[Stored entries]

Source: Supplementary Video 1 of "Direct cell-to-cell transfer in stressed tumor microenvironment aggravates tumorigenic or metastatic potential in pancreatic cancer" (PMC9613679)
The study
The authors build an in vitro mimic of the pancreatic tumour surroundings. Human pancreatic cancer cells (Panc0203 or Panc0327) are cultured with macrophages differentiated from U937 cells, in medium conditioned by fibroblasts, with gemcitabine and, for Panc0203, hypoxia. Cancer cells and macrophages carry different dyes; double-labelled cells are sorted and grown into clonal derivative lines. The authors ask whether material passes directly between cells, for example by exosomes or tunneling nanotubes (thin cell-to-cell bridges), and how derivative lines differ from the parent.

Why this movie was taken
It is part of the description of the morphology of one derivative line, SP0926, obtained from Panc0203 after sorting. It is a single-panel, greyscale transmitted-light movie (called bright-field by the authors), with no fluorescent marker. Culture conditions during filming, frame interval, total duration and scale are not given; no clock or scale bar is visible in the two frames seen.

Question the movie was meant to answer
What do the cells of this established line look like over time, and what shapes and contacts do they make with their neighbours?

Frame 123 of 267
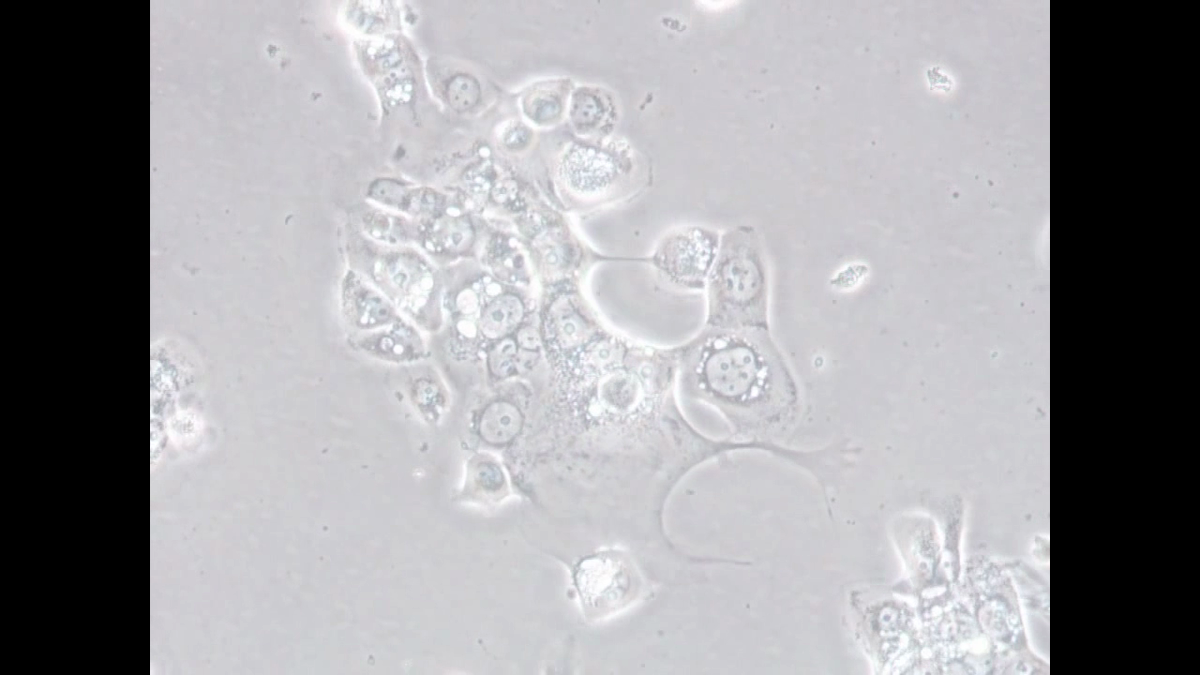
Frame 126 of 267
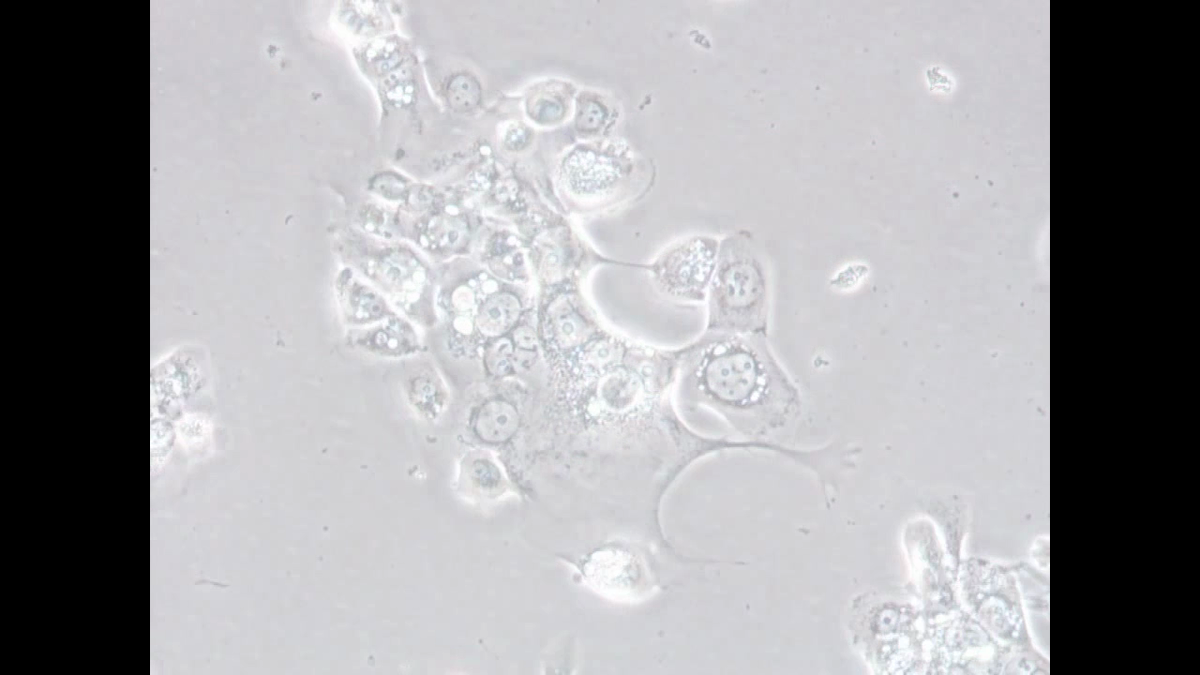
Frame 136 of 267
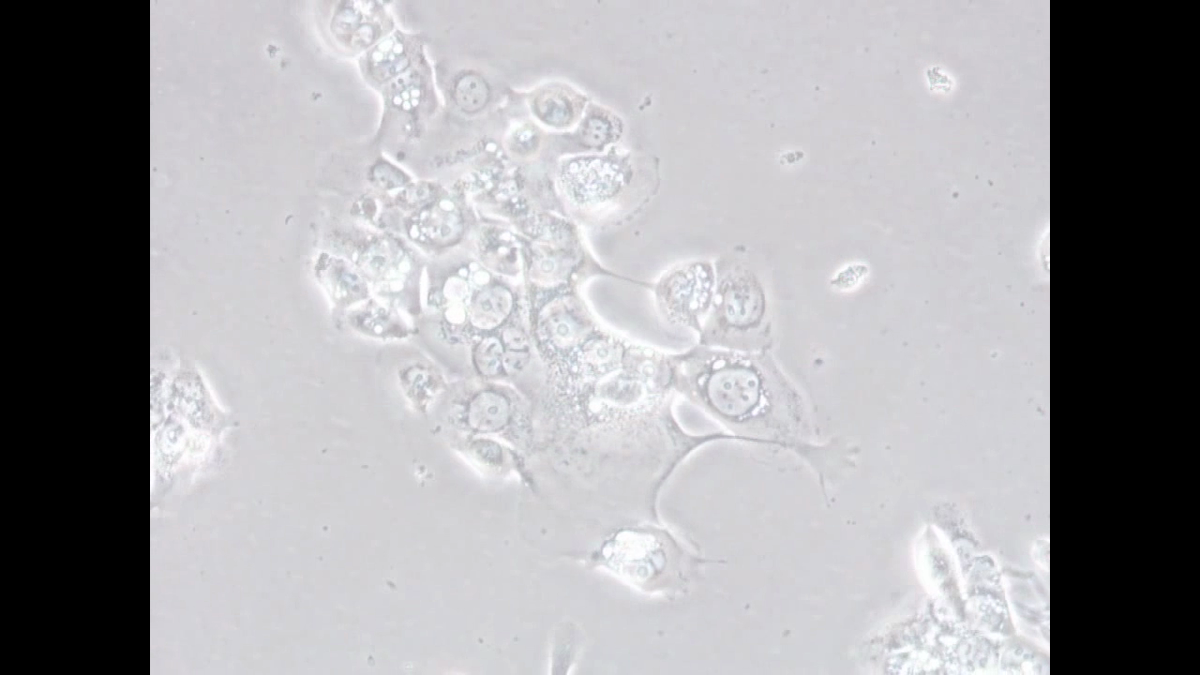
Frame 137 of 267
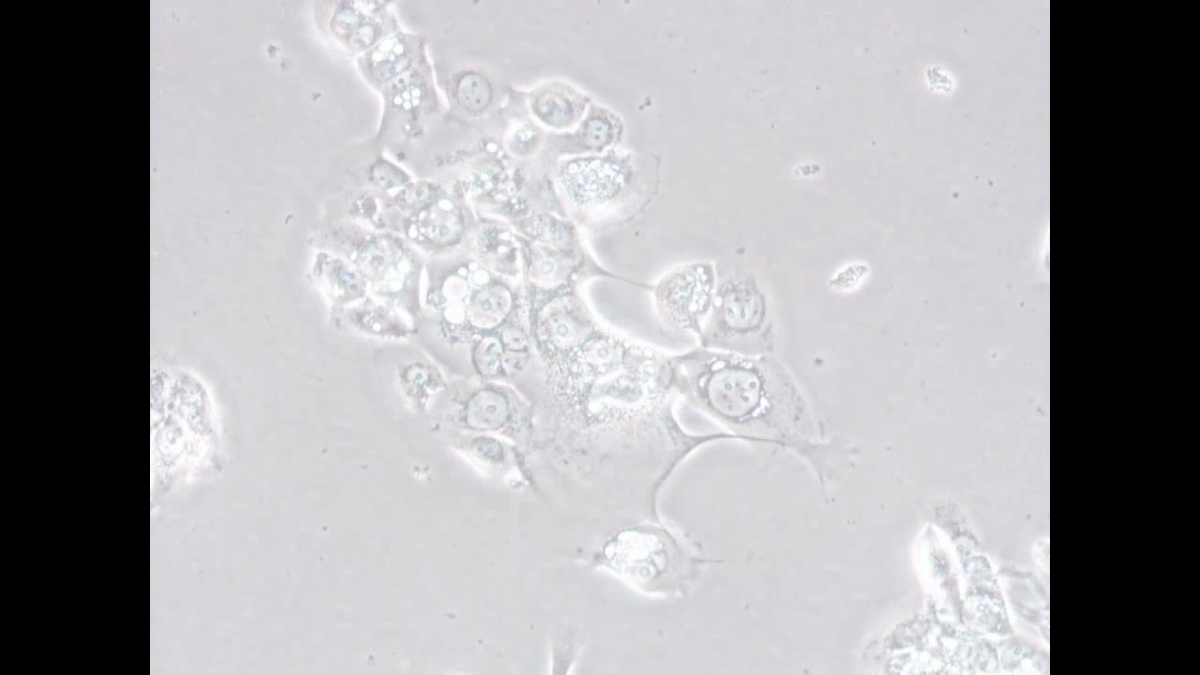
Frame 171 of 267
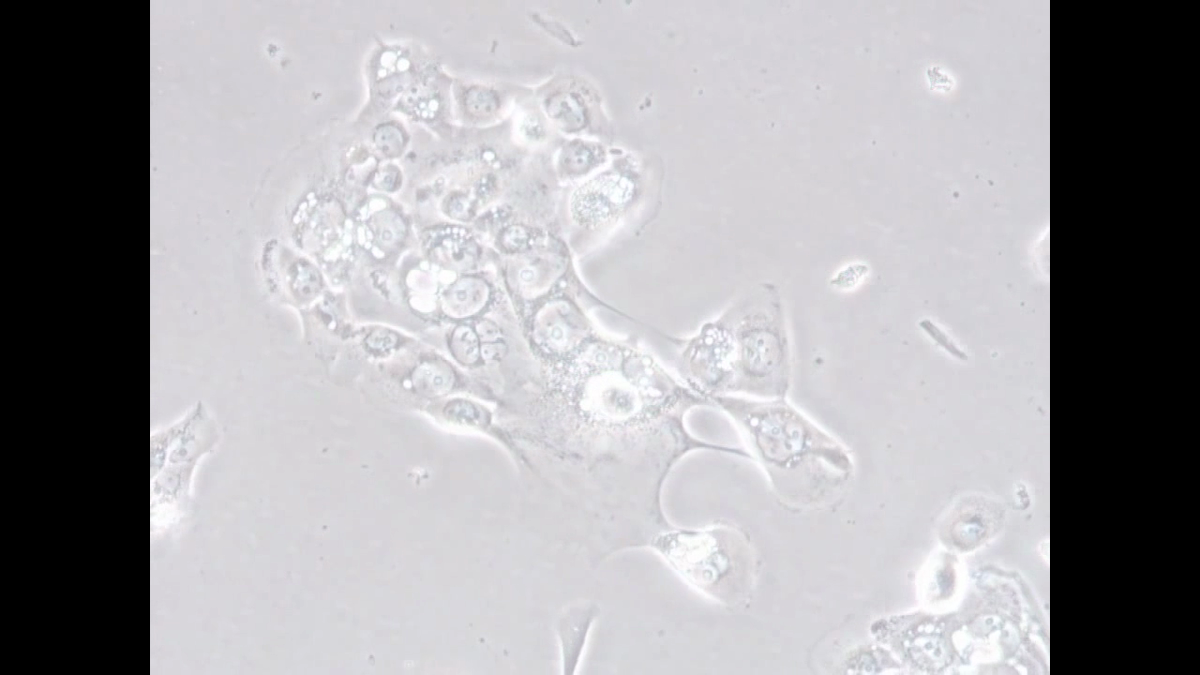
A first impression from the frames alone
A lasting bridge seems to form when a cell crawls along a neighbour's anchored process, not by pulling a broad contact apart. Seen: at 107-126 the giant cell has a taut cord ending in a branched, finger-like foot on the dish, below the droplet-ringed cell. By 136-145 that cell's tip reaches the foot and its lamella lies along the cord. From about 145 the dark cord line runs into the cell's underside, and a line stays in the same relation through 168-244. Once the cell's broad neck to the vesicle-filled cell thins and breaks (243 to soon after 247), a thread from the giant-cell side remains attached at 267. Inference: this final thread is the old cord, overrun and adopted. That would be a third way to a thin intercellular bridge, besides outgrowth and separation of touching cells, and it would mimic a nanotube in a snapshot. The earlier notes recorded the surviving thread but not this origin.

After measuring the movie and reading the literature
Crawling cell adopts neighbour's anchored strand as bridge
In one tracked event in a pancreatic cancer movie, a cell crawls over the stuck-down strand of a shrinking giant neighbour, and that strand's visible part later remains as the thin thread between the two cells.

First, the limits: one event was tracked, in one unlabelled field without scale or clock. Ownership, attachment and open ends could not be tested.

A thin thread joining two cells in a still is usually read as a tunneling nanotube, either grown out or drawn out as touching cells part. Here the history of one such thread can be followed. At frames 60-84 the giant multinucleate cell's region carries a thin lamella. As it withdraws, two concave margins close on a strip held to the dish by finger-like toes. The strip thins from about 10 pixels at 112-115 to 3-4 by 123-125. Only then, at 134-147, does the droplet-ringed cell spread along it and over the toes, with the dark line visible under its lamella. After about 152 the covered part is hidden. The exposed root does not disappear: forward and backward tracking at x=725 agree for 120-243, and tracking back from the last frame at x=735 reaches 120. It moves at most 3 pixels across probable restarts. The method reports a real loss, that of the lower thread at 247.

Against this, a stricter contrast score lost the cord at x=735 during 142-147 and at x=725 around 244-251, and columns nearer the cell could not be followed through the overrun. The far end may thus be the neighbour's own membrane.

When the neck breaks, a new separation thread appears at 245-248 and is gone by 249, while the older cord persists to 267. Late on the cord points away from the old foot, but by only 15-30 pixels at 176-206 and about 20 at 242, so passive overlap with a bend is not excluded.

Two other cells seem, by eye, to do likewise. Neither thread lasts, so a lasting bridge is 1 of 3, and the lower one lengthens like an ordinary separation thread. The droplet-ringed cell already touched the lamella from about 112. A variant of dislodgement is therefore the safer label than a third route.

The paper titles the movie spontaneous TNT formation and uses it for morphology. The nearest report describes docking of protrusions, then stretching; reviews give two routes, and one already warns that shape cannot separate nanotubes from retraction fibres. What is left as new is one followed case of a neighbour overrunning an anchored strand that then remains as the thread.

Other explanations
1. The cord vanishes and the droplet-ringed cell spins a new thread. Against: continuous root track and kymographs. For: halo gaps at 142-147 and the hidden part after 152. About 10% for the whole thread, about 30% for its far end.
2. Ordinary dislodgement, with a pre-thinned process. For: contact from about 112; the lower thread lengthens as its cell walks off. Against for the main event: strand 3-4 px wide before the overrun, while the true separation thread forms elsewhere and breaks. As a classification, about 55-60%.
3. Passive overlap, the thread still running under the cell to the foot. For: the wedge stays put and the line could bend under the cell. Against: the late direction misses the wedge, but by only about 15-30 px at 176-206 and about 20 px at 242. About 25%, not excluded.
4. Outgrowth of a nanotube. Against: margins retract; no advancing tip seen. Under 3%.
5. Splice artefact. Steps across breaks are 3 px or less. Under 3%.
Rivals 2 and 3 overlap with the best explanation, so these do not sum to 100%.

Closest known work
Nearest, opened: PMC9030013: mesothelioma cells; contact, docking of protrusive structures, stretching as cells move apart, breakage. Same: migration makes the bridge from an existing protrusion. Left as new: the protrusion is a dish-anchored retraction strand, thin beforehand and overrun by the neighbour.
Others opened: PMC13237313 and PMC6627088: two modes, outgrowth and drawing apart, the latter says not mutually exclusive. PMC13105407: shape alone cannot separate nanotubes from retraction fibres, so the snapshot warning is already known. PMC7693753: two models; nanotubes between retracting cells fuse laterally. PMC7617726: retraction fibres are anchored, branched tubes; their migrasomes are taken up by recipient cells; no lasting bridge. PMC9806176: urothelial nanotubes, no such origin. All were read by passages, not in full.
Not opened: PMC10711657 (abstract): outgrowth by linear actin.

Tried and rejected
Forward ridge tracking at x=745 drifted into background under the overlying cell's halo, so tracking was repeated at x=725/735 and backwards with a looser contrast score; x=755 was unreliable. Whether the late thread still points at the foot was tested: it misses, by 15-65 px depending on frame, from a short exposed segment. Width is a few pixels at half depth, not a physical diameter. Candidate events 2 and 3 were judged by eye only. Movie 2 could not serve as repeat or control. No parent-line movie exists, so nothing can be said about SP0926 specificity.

* * *

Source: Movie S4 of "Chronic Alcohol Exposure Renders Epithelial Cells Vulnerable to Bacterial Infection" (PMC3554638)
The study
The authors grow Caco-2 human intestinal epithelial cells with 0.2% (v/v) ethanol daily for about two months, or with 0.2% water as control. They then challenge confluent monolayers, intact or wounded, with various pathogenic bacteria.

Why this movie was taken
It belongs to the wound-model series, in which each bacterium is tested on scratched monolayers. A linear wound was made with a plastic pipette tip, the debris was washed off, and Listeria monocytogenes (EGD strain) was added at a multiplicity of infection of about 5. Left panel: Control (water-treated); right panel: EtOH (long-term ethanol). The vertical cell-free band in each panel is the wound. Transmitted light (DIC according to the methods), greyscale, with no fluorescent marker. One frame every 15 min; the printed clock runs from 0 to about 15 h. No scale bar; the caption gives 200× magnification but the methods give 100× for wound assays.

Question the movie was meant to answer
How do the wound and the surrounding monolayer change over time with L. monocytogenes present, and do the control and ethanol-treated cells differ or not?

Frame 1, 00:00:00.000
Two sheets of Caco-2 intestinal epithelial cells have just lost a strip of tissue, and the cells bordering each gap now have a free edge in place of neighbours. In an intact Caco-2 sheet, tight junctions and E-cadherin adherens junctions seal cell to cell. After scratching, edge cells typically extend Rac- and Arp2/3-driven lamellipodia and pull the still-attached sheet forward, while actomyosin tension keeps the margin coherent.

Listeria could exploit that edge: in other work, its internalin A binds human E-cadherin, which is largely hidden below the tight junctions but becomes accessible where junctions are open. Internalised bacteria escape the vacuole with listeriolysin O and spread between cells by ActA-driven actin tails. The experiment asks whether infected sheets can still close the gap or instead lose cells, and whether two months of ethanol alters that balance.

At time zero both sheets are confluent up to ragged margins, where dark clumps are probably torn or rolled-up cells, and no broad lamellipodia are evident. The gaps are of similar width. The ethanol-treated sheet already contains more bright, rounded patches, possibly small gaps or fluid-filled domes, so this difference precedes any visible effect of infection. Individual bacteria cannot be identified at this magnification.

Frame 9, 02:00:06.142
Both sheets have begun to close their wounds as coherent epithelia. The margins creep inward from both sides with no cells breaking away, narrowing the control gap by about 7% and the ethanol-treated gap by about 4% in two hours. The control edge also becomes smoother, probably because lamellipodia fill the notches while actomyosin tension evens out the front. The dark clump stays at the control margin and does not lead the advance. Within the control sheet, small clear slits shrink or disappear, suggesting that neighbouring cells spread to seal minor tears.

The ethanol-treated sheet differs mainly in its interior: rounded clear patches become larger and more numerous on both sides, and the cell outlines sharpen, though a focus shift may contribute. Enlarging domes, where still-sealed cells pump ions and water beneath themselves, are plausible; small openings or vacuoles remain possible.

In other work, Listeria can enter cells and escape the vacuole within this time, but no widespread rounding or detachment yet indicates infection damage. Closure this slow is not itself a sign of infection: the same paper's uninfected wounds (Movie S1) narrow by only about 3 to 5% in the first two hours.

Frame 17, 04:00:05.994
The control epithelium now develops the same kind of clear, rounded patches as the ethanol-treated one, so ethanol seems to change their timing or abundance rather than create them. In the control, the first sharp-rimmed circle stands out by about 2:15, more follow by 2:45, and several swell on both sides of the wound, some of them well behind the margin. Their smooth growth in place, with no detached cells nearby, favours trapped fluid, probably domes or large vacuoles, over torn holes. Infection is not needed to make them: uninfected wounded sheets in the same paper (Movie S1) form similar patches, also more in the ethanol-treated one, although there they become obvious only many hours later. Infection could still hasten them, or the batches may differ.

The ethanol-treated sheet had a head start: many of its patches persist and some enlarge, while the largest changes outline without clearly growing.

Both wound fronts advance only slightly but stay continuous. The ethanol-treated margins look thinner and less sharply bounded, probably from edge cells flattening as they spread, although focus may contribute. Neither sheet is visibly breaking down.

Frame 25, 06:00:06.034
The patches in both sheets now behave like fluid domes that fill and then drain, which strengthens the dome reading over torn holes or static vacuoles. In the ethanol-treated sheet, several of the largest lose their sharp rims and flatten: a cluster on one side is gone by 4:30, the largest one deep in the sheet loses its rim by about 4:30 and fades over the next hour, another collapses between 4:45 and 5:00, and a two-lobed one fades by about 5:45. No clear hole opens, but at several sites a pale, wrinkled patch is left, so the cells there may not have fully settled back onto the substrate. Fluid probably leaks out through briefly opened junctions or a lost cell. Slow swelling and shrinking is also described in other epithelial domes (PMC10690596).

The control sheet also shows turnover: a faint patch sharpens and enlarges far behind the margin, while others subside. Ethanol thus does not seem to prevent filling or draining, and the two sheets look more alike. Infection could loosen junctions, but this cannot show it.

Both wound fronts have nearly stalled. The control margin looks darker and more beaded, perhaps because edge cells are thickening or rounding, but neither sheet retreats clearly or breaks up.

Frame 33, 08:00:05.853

▶ TASK DESCRIPTION: Show all lines in the entries above where the string "Source" appears.

▶ EXERCISE RESULT:
Source: Supplementary Video 1 of "Direct cell-to-cell transfer in stressed tumor microenvironment aggravates tumorigenic or metastatic potential in pancreatic cancer" (PMC9613679)
Source: Movie S4 of "Chronic Alcohol Exposure Renders Epithelial Cells Vulnerable to Bacterial Infection" (PMC3554638)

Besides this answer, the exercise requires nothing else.